- Saved data entries
§ §

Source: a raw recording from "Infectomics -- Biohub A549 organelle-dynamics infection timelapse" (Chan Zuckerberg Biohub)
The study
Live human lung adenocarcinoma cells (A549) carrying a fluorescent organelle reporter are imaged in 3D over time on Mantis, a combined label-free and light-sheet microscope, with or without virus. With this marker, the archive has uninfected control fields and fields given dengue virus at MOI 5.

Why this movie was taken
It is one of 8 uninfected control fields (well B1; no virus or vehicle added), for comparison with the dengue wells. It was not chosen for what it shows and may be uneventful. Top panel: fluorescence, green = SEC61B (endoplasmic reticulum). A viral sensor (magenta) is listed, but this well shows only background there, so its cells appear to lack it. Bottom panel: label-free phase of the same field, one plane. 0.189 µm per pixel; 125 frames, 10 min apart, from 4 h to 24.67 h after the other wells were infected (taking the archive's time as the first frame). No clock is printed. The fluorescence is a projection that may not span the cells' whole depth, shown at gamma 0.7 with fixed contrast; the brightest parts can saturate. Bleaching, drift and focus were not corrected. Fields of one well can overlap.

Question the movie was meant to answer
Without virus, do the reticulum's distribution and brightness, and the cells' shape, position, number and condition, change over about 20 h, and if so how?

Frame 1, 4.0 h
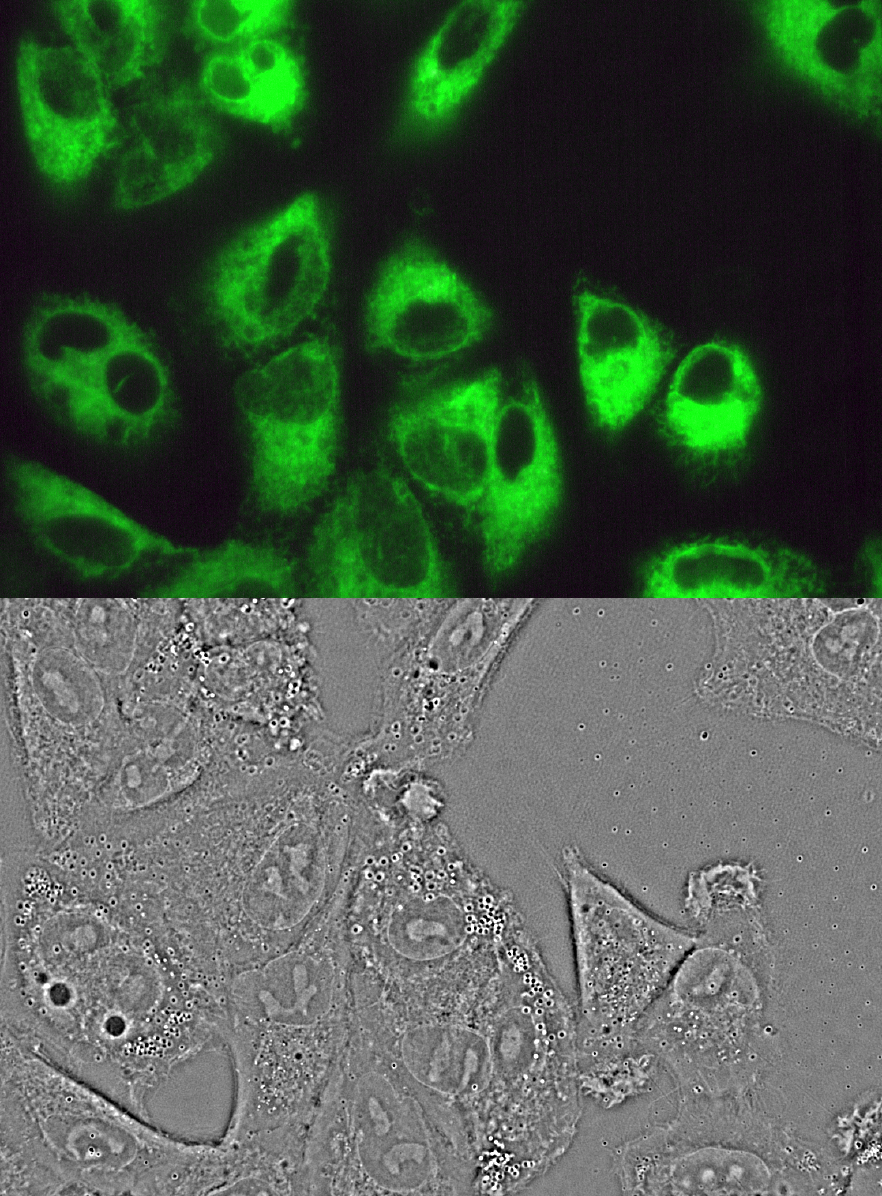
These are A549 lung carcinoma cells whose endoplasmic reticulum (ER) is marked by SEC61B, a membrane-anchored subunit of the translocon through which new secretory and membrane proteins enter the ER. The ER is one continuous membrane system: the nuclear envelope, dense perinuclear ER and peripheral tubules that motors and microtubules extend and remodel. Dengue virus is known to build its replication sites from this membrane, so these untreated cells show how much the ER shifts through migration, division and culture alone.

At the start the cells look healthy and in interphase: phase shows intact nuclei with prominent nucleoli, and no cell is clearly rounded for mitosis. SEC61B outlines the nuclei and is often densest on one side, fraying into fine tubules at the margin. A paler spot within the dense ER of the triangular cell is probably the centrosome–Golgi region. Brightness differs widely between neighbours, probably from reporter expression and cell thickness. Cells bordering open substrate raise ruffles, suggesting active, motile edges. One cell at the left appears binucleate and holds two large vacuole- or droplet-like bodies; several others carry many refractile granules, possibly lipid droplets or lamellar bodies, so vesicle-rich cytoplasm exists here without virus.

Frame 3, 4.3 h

§ §

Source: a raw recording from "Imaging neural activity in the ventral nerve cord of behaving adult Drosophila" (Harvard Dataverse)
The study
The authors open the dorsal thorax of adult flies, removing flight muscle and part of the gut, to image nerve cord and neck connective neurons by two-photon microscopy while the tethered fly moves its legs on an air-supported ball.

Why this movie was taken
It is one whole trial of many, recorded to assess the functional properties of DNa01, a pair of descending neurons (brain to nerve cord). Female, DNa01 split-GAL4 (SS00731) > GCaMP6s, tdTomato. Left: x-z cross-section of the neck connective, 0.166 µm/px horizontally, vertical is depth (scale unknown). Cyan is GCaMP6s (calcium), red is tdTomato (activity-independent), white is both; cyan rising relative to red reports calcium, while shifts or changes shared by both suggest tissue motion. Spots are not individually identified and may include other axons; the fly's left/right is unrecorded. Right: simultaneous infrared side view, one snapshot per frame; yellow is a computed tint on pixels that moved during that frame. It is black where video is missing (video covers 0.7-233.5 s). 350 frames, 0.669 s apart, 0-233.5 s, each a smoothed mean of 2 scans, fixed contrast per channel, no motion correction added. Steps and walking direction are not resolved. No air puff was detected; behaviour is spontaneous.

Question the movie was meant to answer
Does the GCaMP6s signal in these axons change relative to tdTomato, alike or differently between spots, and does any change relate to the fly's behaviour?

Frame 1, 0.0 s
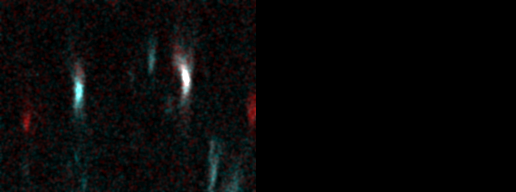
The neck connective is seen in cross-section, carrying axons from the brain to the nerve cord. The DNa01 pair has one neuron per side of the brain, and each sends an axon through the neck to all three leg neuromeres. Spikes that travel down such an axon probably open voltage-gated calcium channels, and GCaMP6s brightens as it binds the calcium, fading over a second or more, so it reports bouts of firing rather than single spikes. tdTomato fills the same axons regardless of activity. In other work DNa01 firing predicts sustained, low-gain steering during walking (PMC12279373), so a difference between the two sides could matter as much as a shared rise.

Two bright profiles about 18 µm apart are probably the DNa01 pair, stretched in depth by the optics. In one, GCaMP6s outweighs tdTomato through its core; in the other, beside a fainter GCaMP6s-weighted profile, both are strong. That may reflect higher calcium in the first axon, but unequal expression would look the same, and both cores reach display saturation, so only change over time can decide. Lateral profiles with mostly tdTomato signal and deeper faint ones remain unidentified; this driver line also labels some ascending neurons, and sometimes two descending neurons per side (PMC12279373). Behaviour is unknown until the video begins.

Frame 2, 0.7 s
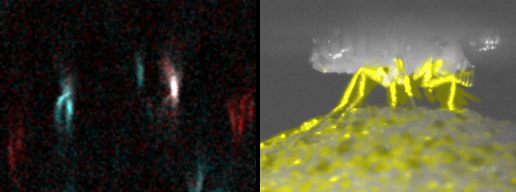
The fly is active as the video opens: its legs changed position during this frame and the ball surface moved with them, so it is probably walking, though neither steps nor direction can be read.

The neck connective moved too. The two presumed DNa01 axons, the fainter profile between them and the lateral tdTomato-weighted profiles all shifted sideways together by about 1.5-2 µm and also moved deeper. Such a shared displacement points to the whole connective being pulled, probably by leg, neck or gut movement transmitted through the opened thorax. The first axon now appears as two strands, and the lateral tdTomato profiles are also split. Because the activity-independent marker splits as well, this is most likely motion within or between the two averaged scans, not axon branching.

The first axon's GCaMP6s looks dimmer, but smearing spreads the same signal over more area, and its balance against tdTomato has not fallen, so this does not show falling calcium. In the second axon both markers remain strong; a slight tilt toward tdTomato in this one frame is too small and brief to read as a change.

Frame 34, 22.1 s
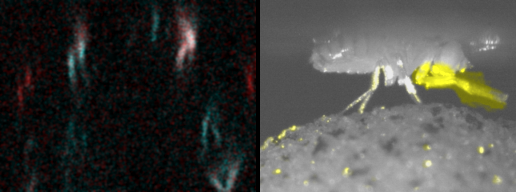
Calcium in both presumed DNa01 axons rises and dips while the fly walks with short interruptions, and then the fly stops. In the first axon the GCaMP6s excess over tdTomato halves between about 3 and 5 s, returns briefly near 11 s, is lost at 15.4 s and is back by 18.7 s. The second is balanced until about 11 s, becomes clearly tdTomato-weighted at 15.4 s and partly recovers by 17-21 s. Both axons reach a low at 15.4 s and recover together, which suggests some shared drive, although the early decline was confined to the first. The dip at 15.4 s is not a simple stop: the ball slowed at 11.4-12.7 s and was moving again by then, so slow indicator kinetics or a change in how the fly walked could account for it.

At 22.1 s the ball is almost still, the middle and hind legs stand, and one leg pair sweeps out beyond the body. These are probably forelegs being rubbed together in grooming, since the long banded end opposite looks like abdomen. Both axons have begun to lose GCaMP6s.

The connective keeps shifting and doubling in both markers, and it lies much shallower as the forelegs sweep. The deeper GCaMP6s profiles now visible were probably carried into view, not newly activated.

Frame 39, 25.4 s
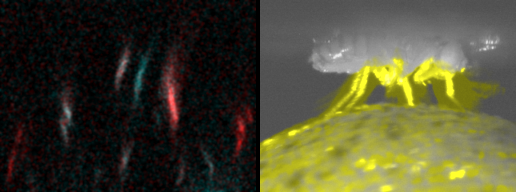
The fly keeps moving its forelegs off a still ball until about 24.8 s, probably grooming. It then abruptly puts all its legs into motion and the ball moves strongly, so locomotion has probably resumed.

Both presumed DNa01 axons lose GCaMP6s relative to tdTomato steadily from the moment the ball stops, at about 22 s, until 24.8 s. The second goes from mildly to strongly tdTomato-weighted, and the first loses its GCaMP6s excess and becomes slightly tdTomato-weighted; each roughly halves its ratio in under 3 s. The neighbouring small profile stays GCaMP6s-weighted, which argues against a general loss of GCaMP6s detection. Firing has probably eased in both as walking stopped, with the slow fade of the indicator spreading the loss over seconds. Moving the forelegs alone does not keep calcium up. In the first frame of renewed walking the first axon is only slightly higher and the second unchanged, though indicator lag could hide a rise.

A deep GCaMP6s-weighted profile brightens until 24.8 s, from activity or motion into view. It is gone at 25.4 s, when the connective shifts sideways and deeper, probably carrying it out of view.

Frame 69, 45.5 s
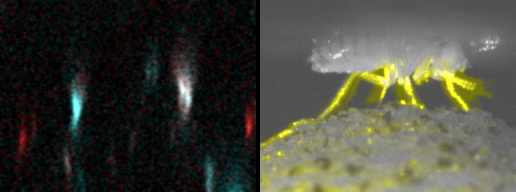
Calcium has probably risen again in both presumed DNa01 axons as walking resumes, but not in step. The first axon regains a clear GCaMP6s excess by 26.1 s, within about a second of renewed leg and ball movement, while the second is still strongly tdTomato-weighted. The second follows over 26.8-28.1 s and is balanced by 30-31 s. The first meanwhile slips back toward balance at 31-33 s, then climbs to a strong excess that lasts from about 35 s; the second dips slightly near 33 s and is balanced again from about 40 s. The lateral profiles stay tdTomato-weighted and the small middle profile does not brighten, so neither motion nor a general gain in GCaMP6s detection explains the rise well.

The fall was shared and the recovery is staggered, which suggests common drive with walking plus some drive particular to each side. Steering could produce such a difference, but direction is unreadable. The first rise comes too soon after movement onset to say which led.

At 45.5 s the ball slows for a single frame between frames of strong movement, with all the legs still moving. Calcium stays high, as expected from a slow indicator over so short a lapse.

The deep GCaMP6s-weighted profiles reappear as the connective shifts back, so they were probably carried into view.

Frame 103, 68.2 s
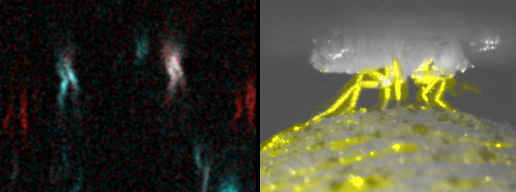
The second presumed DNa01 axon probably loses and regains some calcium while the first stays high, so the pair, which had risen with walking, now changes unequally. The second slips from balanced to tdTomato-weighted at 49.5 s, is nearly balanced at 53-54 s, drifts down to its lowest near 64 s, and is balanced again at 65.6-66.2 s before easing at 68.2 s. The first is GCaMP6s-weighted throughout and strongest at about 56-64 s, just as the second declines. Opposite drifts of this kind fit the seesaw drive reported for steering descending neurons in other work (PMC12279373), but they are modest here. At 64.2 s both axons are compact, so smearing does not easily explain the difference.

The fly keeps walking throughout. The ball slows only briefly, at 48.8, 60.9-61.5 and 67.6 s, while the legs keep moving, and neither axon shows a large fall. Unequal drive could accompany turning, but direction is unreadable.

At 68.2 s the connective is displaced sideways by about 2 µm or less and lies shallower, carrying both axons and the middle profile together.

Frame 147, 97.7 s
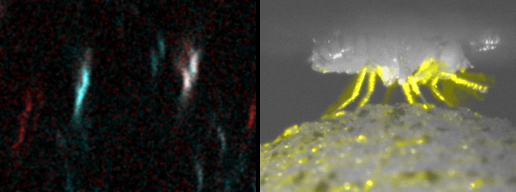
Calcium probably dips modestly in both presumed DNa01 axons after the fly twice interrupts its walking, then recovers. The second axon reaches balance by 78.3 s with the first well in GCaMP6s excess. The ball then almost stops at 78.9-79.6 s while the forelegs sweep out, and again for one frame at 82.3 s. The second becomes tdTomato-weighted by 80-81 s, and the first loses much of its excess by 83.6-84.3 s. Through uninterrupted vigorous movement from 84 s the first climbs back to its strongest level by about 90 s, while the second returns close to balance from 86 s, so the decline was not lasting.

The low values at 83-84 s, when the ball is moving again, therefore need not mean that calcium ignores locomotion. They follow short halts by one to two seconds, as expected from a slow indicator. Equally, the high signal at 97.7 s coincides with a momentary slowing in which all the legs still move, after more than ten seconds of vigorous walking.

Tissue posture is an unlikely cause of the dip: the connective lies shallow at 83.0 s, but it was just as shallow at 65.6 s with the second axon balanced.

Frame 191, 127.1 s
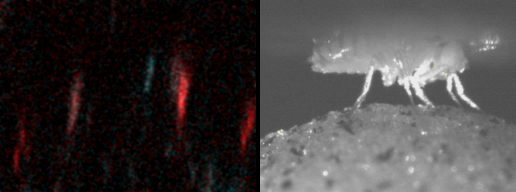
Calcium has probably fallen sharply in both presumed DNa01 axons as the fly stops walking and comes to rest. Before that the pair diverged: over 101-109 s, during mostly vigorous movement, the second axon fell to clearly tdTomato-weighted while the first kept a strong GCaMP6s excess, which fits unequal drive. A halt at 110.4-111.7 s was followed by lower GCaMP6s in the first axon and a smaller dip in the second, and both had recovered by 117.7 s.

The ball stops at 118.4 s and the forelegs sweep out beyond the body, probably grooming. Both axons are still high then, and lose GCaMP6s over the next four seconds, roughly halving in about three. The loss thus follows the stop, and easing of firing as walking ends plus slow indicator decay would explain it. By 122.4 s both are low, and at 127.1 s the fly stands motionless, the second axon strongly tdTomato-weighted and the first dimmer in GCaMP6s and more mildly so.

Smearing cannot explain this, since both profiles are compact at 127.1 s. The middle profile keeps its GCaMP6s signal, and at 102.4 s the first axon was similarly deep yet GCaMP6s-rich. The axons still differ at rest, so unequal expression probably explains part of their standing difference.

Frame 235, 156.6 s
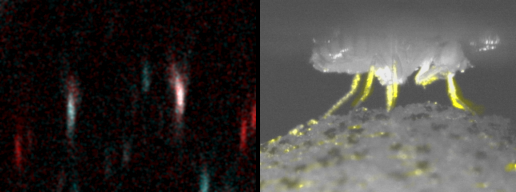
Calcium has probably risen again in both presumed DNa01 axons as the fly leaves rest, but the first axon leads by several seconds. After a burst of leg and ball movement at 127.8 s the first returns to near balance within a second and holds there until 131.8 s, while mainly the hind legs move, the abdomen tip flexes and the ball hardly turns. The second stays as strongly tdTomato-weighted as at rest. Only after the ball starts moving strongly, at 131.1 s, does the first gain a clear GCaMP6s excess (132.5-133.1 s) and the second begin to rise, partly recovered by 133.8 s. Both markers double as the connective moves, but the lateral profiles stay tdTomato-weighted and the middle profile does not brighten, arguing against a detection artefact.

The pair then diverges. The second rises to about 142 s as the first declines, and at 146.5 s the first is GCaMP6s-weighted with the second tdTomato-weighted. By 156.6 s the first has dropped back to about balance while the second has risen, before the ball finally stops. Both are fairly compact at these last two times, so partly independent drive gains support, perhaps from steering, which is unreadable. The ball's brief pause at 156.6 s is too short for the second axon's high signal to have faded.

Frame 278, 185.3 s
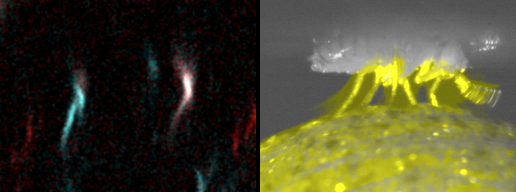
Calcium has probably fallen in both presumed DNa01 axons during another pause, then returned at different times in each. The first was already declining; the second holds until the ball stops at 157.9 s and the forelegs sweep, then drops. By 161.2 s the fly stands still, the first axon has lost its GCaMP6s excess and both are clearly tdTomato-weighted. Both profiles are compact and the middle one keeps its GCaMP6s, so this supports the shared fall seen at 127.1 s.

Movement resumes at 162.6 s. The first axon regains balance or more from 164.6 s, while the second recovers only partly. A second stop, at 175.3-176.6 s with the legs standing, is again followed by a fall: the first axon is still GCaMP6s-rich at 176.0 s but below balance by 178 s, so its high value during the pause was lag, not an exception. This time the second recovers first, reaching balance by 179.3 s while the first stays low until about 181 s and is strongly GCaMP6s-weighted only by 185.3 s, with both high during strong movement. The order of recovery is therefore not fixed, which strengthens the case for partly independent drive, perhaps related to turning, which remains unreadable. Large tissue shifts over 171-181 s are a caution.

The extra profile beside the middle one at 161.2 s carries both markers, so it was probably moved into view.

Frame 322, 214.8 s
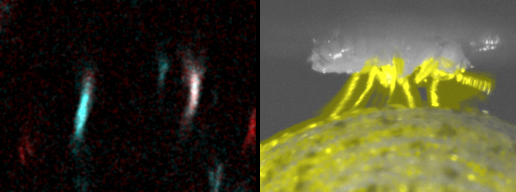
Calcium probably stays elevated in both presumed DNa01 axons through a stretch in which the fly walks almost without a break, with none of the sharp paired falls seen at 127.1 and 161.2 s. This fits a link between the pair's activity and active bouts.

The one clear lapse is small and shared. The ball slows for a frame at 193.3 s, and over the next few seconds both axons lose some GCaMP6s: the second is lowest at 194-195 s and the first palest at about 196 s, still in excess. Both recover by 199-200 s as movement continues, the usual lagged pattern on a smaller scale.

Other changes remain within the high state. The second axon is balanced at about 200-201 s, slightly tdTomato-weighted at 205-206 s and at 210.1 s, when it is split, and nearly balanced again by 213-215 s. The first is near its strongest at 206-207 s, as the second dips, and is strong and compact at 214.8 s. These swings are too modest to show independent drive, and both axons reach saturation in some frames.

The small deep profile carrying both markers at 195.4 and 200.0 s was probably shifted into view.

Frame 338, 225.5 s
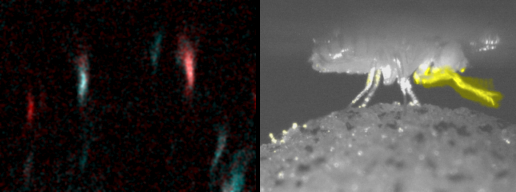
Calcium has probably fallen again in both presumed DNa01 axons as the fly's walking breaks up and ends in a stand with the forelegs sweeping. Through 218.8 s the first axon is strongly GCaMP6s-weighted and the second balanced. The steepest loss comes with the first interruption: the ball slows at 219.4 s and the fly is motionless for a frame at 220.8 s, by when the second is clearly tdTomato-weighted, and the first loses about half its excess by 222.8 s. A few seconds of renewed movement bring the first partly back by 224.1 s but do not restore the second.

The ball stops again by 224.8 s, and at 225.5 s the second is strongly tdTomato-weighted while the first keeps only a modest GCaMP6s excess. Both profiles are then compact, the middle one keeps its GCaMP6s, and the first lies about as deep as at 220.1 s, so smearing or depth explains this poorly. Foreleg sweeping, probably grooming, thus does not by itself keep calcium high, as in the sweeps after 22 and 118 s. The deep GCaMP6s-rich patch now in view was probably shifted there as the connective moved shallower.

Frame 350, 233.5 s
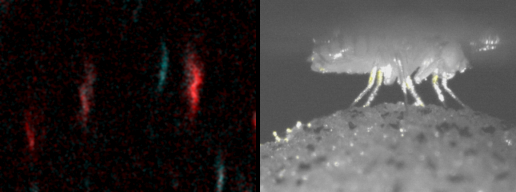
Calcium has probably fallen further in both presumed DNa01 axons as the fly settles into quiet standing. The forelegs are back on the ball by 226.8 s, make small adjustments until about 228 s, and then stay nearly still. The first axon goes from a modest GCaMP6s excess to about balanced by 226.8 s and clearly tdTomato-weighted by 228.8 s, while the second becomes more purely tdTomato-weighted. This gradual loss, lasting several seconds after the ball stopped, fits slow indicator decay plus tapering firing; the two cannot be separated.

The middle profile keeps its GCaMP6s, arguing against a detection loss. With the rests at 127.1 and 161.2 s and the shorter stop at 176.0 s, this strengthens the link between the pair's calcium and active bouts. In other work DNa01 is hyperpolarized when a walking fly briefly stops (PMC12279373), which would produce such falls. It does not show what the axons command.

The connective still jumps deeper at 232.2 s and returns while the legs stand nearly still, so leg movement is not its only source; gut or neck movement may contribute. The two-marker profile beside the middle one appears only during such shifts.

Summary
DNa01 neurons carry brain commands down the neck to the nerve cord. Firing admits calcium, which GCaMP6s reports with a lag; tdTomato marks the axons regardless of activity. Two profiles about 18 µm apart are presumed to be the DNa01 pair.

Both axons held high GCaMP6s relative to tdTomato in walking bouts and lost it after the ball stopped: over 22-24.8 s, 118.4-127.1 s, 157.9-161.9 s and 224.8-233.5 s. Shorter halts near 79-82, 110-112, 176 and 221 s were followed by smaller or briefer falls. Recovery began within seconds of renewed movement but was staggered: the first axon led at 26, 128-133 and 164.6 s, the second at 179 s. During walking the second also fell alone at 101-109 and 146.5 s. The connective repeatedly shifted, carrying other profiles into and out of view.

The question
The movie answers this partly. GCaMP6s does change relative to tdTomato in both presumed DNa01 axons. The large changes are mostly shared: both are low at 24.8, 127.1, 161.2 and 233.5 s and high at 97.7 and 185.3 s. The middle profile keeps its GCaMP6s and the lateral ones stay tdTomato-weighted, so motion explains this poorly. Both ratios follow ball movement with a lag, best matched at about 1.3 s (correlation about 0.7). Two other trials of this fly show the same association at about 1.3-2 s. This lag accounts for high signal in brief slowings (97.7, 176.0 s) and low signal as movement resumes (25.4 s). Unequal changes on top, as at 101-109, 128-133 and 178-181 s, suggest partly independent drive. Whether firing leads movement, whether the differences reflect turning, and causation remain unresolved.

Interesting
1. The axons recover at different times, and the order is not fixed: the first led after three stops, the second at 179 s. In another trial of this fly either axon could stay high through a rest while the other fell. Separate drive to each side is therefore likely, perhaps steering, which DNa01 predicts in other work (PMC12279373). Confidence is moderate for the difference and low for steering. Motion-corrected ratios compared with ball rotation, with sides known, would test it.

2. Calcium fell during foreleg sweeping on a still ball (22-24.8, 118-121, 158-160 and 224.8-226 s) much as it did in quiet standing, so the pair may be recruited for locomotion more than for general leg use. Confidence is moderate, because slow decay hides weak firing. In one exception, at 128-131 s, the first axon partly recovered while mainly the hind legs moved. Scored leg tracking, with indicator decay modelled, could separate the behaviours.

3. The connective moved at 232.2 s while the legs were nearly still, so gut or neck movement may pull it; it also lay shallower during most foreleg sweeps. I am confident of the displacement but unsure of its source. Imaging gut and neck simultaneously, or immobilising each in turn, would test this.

§ §

- WHAT TO WORK ON
State the number of lines in these entries where the word "recording" occurs, without any other words.

- EXERCISE ANSWER
2